Abstract 872P
Background
There is a paucity of population-based data regarding ipilimumab-induced gastrointestinal and hepatic immune-related adverse events (irAE) during cutaneous melanoma treatment. We examined the risk and predictors of gastrointestinal and hepatic irAE in a national cohort of patients diagnosed with cutaneous melanoma.
Methods
This retrospective study used Surveillance, Epidemiology and End Results - Medicare linked data of patients diagnosed with cutaneous melanoma between the years 2010 and 2015 treated with ipilimumab or other therapies. We excluded patients with preexisting gastrointestinal and hepatic conditions. Our endpoint was time to gastrointestinal and hepatic irAE after treatment.

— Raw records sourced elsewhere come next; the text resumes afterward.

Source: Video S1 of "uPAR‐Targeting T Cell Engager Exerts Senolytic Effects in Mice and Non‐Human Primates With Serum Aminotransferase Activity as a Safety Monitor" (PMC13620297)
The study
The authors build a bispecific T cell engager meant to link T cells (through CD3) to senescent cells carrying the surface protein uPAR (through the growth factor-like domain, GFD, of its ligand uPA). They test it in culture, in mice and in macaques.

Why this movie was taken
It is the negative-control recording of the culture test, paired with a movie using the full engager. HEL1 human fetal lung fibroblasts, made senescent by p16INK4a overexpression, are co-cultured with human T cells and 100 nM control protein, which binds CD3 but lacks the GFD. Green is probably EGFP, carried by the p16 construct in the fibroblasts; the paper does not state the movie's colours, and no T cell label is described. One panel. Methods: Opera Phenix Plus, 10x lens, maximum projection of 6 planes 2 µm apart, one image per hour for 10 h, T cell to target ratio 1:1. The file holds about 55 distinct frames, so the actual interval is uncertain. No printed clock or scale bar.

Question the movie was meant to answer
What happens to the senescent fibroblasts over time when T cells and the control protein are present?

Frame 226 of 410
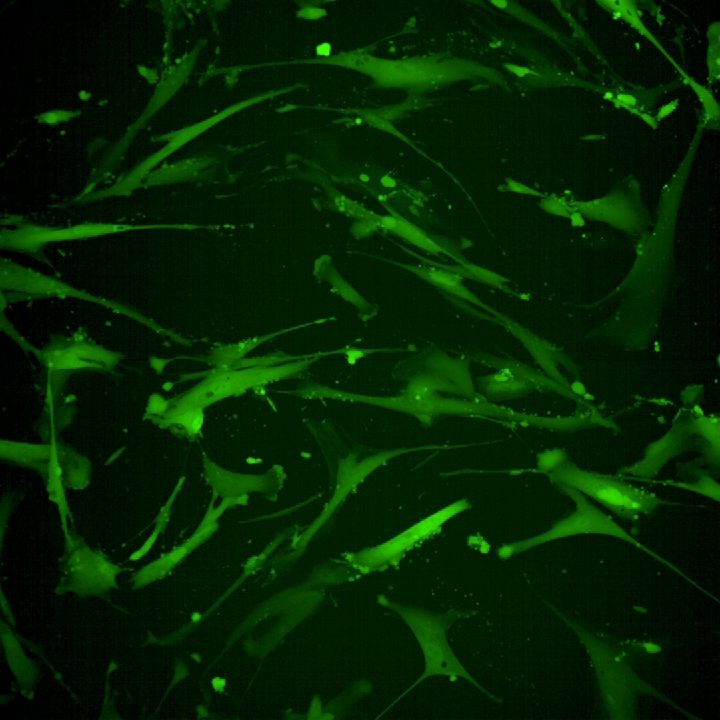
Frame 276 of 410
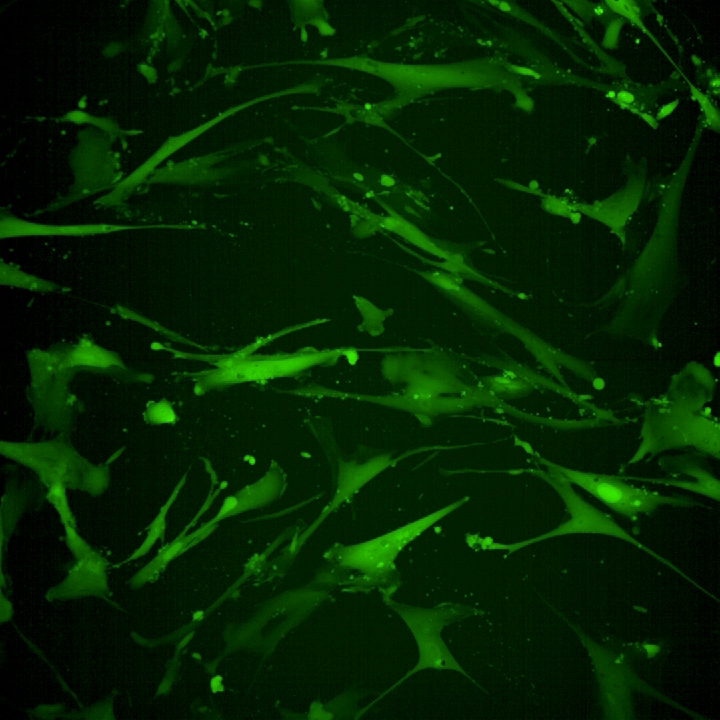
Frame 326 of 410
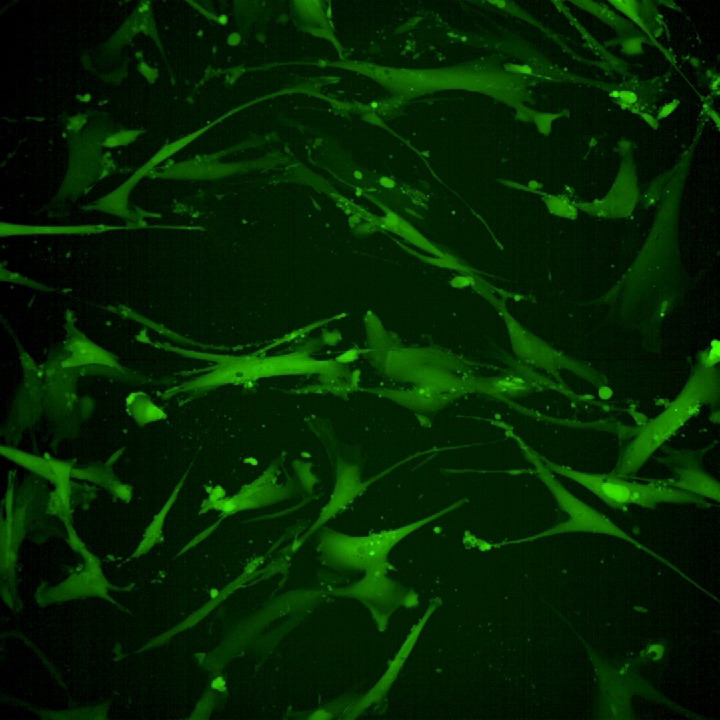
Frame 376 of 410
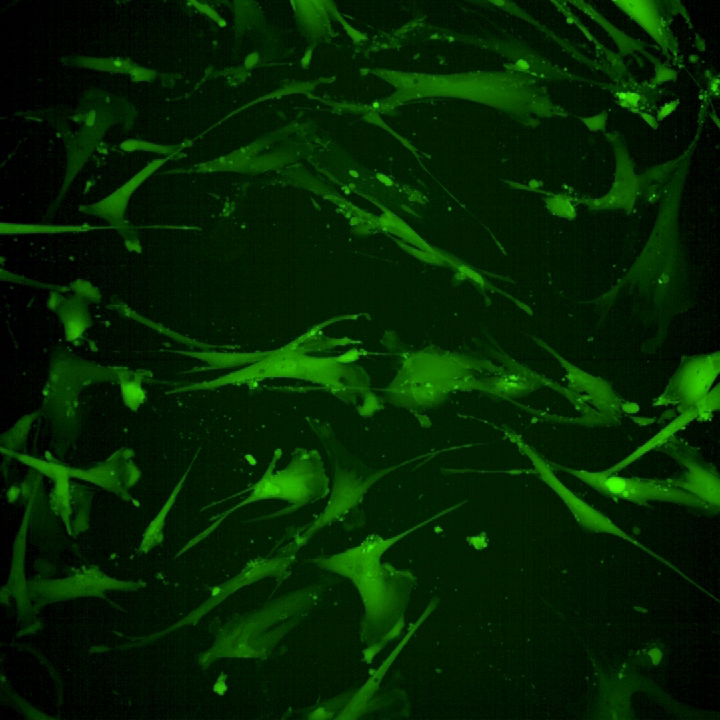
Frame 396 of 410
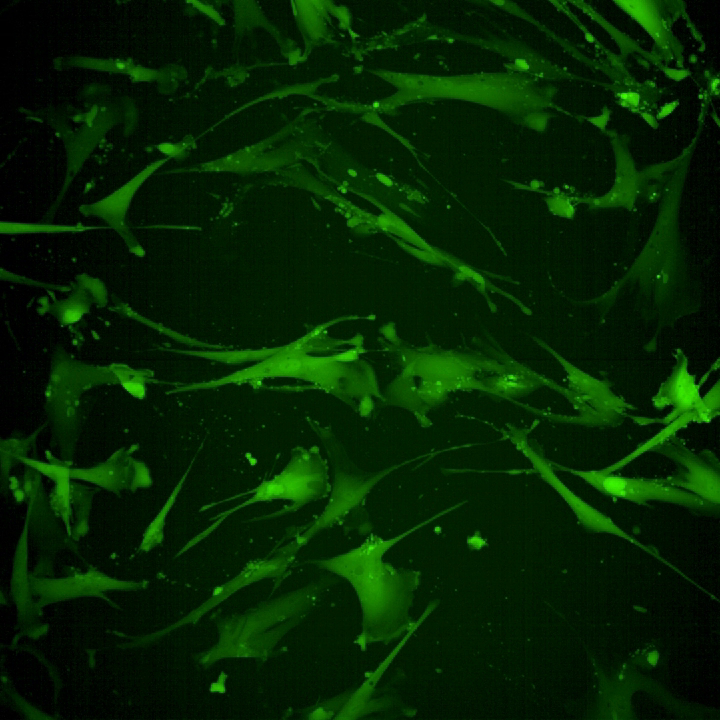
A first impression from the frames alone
Two fibroblasts meet and later behave as one cell: possible fusion. Seen: at 116-176 a dim crescent or fan cell lies apart from the band or spindle below it. The spindle tip reaches it by about 189-200 and the two stay joined through 244. From 254-276 the dim cell no longer has its own outline. At 287-320 one long cell carries the ruffled front, and strands that began as the dim cell's upper-left attachments run into the shared body. When the rear snaps at 326, front, strands and rear pull together as one unit, and one fan cell remains to 396. Inference: fusion, a dim cell hidden beneath the spindle, or two parts of one cell joined all along by a thin bridge. The notes treat the result as one spindle and do not say where the dim cell went.

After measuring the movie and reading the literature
Two fibroblasts meet and move as one outline
In one pair of senescent fibroblasts, a dim and a bright cell touch, lose their visible border and are pulled along as one outline, but the movie cannot show whether they fused or only stuck together and overlapped.

The tests that could show fusion come first, because they cannot be run. There is no nuclear label, no second colour and no separate planes. The one substitute, following how EGFP spreads, was run and does not decide. What follows concerns one event in one pair of cells.

Seen: the dim fibroblast crawls on its own early in the movie. It is largely covered by a bright neighbour at frames 20-80 and emerges intact by 90-120. The bright spindle's tip reaches it by 176, just after a missing image. Until 240 brightness drops sharply at the tip, from about 142 to 75. In the next image that step is gone. At 266-285 a thin neck with a bright knob joins the two; the neck thickens until 310. When the rear snaps at 326 everything recoils as one compact unit, which holds 82-89% of the summed signal at 240, so both cells are probably in it. The dim cell does not disappear: it most likely becomes the ruffled fan.

Untested: whether the membranes joined, and any role of senescence, T cells or the control protein.

Against fusion, the same spindle had already seemed to merge with the rounded cell and then parted: minimum junction signal 188 at 160, 957-1423 at 180-210, 27 at 230 (1 of 1 pair followed). Apparent continuity at this resolution can be undone. The final unit also keeps two bright lobes and an inner edge, though two nuclei in one cell could look the same.

For fusion, several measurements go against my reading. The step vanishes within one image. The neck widens. With fixed dividing lines the front's share of signal grows after contact, and fan patches at 270-280 are brighter than the dim cell was, while an untouched control cell is steady. In Video S2 one bright spindle beside a dimmer cell keeps its border for many images, so a lost border is not automatic. Thickness changes could explain the brightness shifts, because the cell is contracting.

I put adhesion with overlap at about 65% and fusion at about 22%. Drift and saturation do not explain the event. No similar event was seen in the one other movie, but not every contact was scored.

The paper uses the movies only for killing, and its supplement text mentions no fibroblast fusion; figure images were not available. Rare fusions have already been filmed in Ras-senescent human fibroblasts (PMC4562906). One ambiguous contact adds little.

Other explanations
1. True fusion, about 22%. For: step loss, widening neck, joint recoil, forward shift of signal. Against: the T2A construct should give free EGFP that evens out within minutes to tens of minutes (inference), yet the front of the fan returns to 34-50 above background by 310-320 and two lobes persist. Thickness also sets brightness, so neither side is proof. No nuclei, no z planes.

2. Two parts of one cell joined all along, about 6%. For: thin fibres run between the dim cell and the region below at 100-150; the image before contact is missing. Against: independent crawling at 60-160 and a sharp step at 230-240.

3. Engulfment, about 4%. For: the bright knob at 266-300. Against: the knob spreads into the neck; no inner cell is resolved.

4. Imaging artefact, about 3%. Against: stable registration, little saturation, steady control cell. For: missing images at key moments.

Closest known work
PMC4562906 (opened by passage), the nearest: time lapse of IMR90 human lung fibroblasts with GFP-Lamin A in Ras-induced senescence; of 23 multinucleation events most came from failed mitosis, with a small number of cell fusions. Same: senescent human fibroblasts, live imaging. Different: Ras not p16, nuclei labelled, no T cells. Left as new: only the p16 and T cell setting, and only if the event is fusion, which is not shown.

PMC9332840 (opened by passage): review of giant multinucleate cells and cell fusion in ageing and senescence.

Not opened, search abstracts only: PMC9632905 (senescent tumour cells engulf neighbours), PMC6695441 (engulfment by normal tissue cells), PMC5161303 (sticking and walking past as outcomes of cell collisions).

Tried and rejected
- My first claim, that the fan keeps the dim cell's signal and so gained none, was withdrawn: it depended on hand-drawn regions, and fixed split lines show a forward shift of signal.
- Connected-component totals were not useful, because neighbours touch the pair.
- The axis profile at 270-280 partly missed the thin neck and was replaced by cross-sections.
- One of the two intended control patches fell on background and was ignored.
- A dim/bright overlap in the middle of S1 gave no clear outcome.
- Searches for spontaneous fibroblast fusion and for syncytin in senescence gave nothing closer.

We used multivariable competing-risk analysis adjusted for death of any cause within one year of treatment as a competing event to estimate the risk of gastrointestinal and hepatic irAE. Then, we used a stepwise competing-risk model to assess the predictors of having at least one gastrointestinal and hepatic irAE among patients treated with ipilimumab. The covariates included were patient demographics, disease stage, prevalent autoimmune disease, history of hypertension, anticoagulant use, end-stage renal disease, steroid use, and Charlson Comorbidity Index.
Results
Overall, 620 out of 31,234 (2%) patients were treated with ipilimumab. Incidence rates of gastrointestinal and hepatic irAE among patients who received ipilimumab and controls were 32.3 and 4.0 per 1,000 person-years, respectively. Receiving ipilimumab was associated with an increased risk of gastrointestinal and hepatic irAE compared to controls (HR: 10.18, 95% CI: 8.11-12.78, p<.001). Other predictors of gastrointestinal and hepatic irAE are found in the table. Table: 872P
Significant predictors of gastrointestinal and hepatic immune-related adverse events
| Entire Cohort (n=31,234) | Ipilimumab Cohort (n=620) | |||||
| Covariant | Hazard Ratio † | 95 % Confidence Interval | p-value | Hazard Ratio ‡ | 95 % Confidence Interval | p-value |
| Ipilimumab | 10.18 | 8.11 – 12.78 | <.001 | NA | NA | NA |
| Year of Diagnosis | 0.88 | 0.84 – 0.91 | <.001 | - | - | - |
| Gender | 1.20 | 1.04 – 1.38 | =.011 | - | - | - |
| Charlson Comorbidity Index | 1.48 | 1.09 – 2.01 | =.011 | - | - | - |
| Autoimmune Disease | 1.53 | 1.25 – 1.88 | <.001 | 0.26 | 0.09 – 0.83 | =.023 |
| Hypertension | 1.53 | 1.28 – 1.83 | <.001 | - | - | - |
| Anticoagulant | 1.34 | 1.11 – 1.60 | =.002 | - | - | - |
- Not significant at 0.05 threshold † Competing risk model (Fine & Gray method) ‡ Stepwise competing risk model.
Conclusions
Patients treated with ipilimumab had higher risk of gastrointestinal and hepatic irAE than controls.Among patients who received ipilimumab, history of autoimmune disease was associated with lower risk of irAE.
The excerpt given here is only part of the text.